Ms. Close has openly discussed her family’s history of mental illness (here in an article for the Huffington Post) and her desire to decrease the social stigma attached to mental illness. By making her genetic information and family history available to researchers, she has provided another tool to help biologists and psychologists understand the genetic basis of mental health problems.
Unfortunately, simply knowing the sequence of all of one person’s DNA is not enough to unlock the mysteries of mental illness, or the host of other conditions influenced by our family history. There is no stretch of DNA in our bodies labeled “this will make you struggle to control your weight” or “this means you will suffer from depression.” Typically, when researchers search for a genetic abnormality connected to a family trait, they start with a large family, identify the members that have the disease or trait and those that don’t, trace how those people are related and how the trait might be passed on from generation to generation, and then collect samples of DNA from each person to look for changes that correspond with the trait.
However, more than just her direct contribution to science, Ms. Close is bringing much-needed attention to the genetic basis of mental illness. She is also raising awareness of the personal genome. These are both noble public health causes. The more families researchers can draw on for information, the better their studies will be.

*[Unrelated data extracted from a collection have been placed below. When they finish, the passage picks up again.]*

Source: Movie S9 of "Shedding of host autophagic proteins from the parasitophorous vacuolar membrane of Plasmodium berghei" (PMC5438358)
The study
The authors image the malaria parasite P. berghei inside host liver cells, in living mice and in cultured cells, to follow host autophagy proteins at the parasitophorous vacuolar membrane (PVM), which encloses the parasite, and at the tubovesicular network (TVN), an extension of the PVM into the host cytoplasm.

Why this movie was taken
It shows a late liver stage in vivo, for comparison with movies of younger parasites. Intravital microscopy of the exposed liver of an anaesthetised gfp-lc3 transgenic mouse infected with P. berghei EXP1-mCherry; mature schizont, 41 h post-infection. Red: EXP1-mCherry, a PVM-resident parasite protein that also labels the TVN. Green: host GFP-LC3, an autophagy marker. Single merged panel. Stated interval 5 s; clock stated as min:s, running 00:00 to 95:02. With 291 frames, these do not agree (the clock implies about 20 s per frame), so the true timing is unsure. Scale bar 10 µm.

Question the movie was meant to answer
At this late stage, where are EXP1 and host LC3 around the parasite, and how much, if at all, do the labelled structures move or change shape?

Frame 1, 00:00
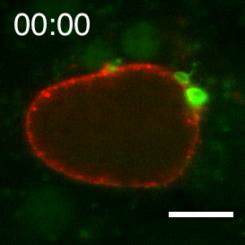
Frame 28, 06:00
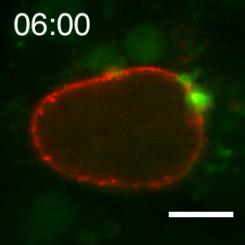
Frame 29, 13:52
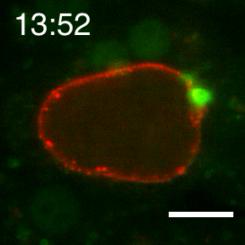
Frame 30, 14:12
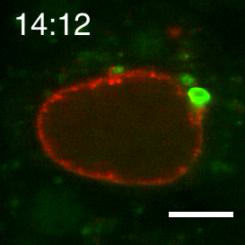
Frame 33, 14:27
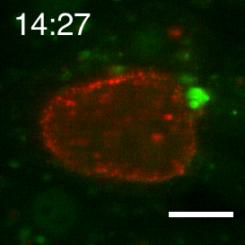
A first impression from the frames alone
A late schizont's vacuole profile shrinks when growth would be expected. Seen: the deep outline goes from about 26 x 18.5 µm (early) to 25 x 18 (to 26:17), 22 x 15.5 (after 80 min) and 20.5 x 15 (95:02). Patch-to-body spacing falls in similar proportion to vacuole length, while the internuclear distance and the external-spot-to-body distance barely change, so a change of image scale is unlikely. Established: liver schizonts normally enlarge at this age. Inference: volume loss or osmotic contraction under imaging or surgical stress, early parasite failure, or rounding up in depth without volume loss. The largest steps fall in unrecorded gaps, so no rate can be given.

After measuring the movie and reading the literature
A malaria liver parasite's vacuole shrinks during imaging
In the single parasite filmed, the compartment holding a late-stage malaria parasite in a living mouse lost over a third of its cross-section in 95 minutes while its membrane outline stayed continuous and two nearby host nuclei kept their spacing; the cause was not tested, but stress or early failure is more likely than normal development.

What is missing comes first: no z-stack, viability marker, light-dose control or unimaged control exists, so volume and cause are untested. What follows concerns one parasite in one movie.

The claim is that a late P. berghei liver schizont gets smaller when growth is expected. The smaller profile is in the pixels. Tracing the EXP1-mCherry ring in 291 of 291 frames gives a median outline of 26.7 x 18.1 µm in the first block, 25.0 x 17.4 in the second, 21.8 x 14.9 after the long gap and 21.0 x 14.4 at the end, a 37% loss of section area; crest-to-crest reading agrees.

The main danger is focus, since breathing moves the liver and shallow planes look smaller. Early and late area ranges do not overlap, and in 6 of 6 best background-matched pairs late area is 0.72-0.77 of early. Those pairs share one late frame and match only moderately (cc 0.72-0.73). Two host nuclei stay 192-196 px apart early and 189-192 late, so scale and tissue barely changed.

The largest step sits at a splice: frames 121-122 have early stamps but the late background and dim rim. It has no known rate. Slopes are negative in 4 of 4 blocks, but depth drift could contribute and the first block looks flat.

Volume loss is inferred. Length and width fall together and shallow sections are smaller too, though weakly matched. Isotropic shrinkage would halve the volume.

It does not clearly repeat: 0 of 5 other movies. S1 and S2 in vivo rise 4-5%, S4 and S5 grow strongly in vitro, and S3, the only other late in vivo movie, lasts 6.6 min and follows edge blur. S2 keeps its area while its red signal more than halves, which speaks against imaging always causing shrinkage.

The likeliest cause is stress or early failure in an exposed, anaesthetised, laser-scanned liver. Against a lytic death, the outline remains continuous, unlike the rupture and EXP1 loss described at egress. The LC3 bodies persist, with no reliable detachment.

The source prints the smaller profile in Fig. 2d, but neither its legend, the S9 caption nor the passages I read mention it. What remains new is modest: a measured contraction, and a caution that the 'stationary and stunted' TVN was filmed on a vacuole that was itself contracting and may have been unwell.

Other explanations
1. Focus change or tilt, about 6%. For: breathing shifts focus, shallow planes look smaller, and the largest step coincides with a splice, a dimmer rim and a poorer background match. Against: epoch ranges do not overlap over many focal levels; matched pairs are smaller. 2. Rescaling or tissue shrinkage, about 2%. Against: nuclear spacing changes 2%, vacuole length 21%. 3. Rounding up in depth at constant volume, about 20%. Against: shallow sections also smaller, aspect ratio constant; for: vertical extent never recorded. 4. Programmed contraction as replication ends or before egress, about 12%. For: caption says the TVN is stunted when replication ends. Against: S4 is still expanding at 42:00 in vitro; passages on egress describe PVM rupture with loss of clear EXP1 staining, not seen here. 5. Host-driven osmotic water loss, about 10%: AQP3 reaches this membrane; untested here. Causes 4 and 5 can overlap with stress, so figures do not sum to one.

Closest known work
Nearest opened: PMC5438358 (source; passages and Figs 1, 2): same parasite, smaller profile printed but unremarked. Left as new: the measured contraction of that one vacuole and the caution it puts on the 'stunted' TVN reading. PMC3164640 (opened, passages): live EXP1-mCherry PVM in late P. berghei in vitro; same marker, but rupture and EXP1 loss; no contraction in the passages returned. PMC5979039 (opened, passages): AQP3-mutant host cells hold EEFs about 65% smaller at 36-48 h; arrested growth across a population, not one vacuole losing size. PMC4364735 and PMC5995216 (opened only by term search, no match for shrinkage words). PMC2775639 and PMC12738901 (not opened, abstracts only): real-time liver-stage imaging; cell-size change as phototoxicity readout in mammalian cells. No tracked in vivo contraction was found, within a limited search of open papers.

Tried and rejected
First nuclear tracker hit its search-box edge; its 'NN' values in a check (196.5 to 184.8 to 191.2 px) were discarded and redone. LC3 patch left outside the retreating PVM: offset 5.3 px early, 7.1 late, early frames 3.0-8.4, so no firm detachment. S3 shrinkage: unproven, focus and saturation. Sudden collapse at 26:17-26:22: rejected as a misplaced join.

There is a darker side to knowing your own genome, however. It’s the reason I am hesitant at this time to have my own DNA sequenced, and the reason that so many people allow their sequence to be prepared but choose to remain anonymous. Some day we will know how to read the whole genetic code. We will have an understanding of what each and every gene does, and we will know what certain gene variations and mutations mean for a person’s future. Think Gattaca (very cool movie, by the way, more thought provoking than truly entertaining). Without some protections, like laws that say you can’t discriminate against a person based on their genetic information or family genetic profile, there is no guarantee that genetic information won’t be used against someone. Like an insurance company finding out a person has a gene for Alzheimer’s and using that as a reason to deny coverage. Maybe somewhat paranoid on my part, but unless genetic profile is considered protected personal health information and subject to those laws, I don’t think it’s safe to let that information out of the bag. Or cell.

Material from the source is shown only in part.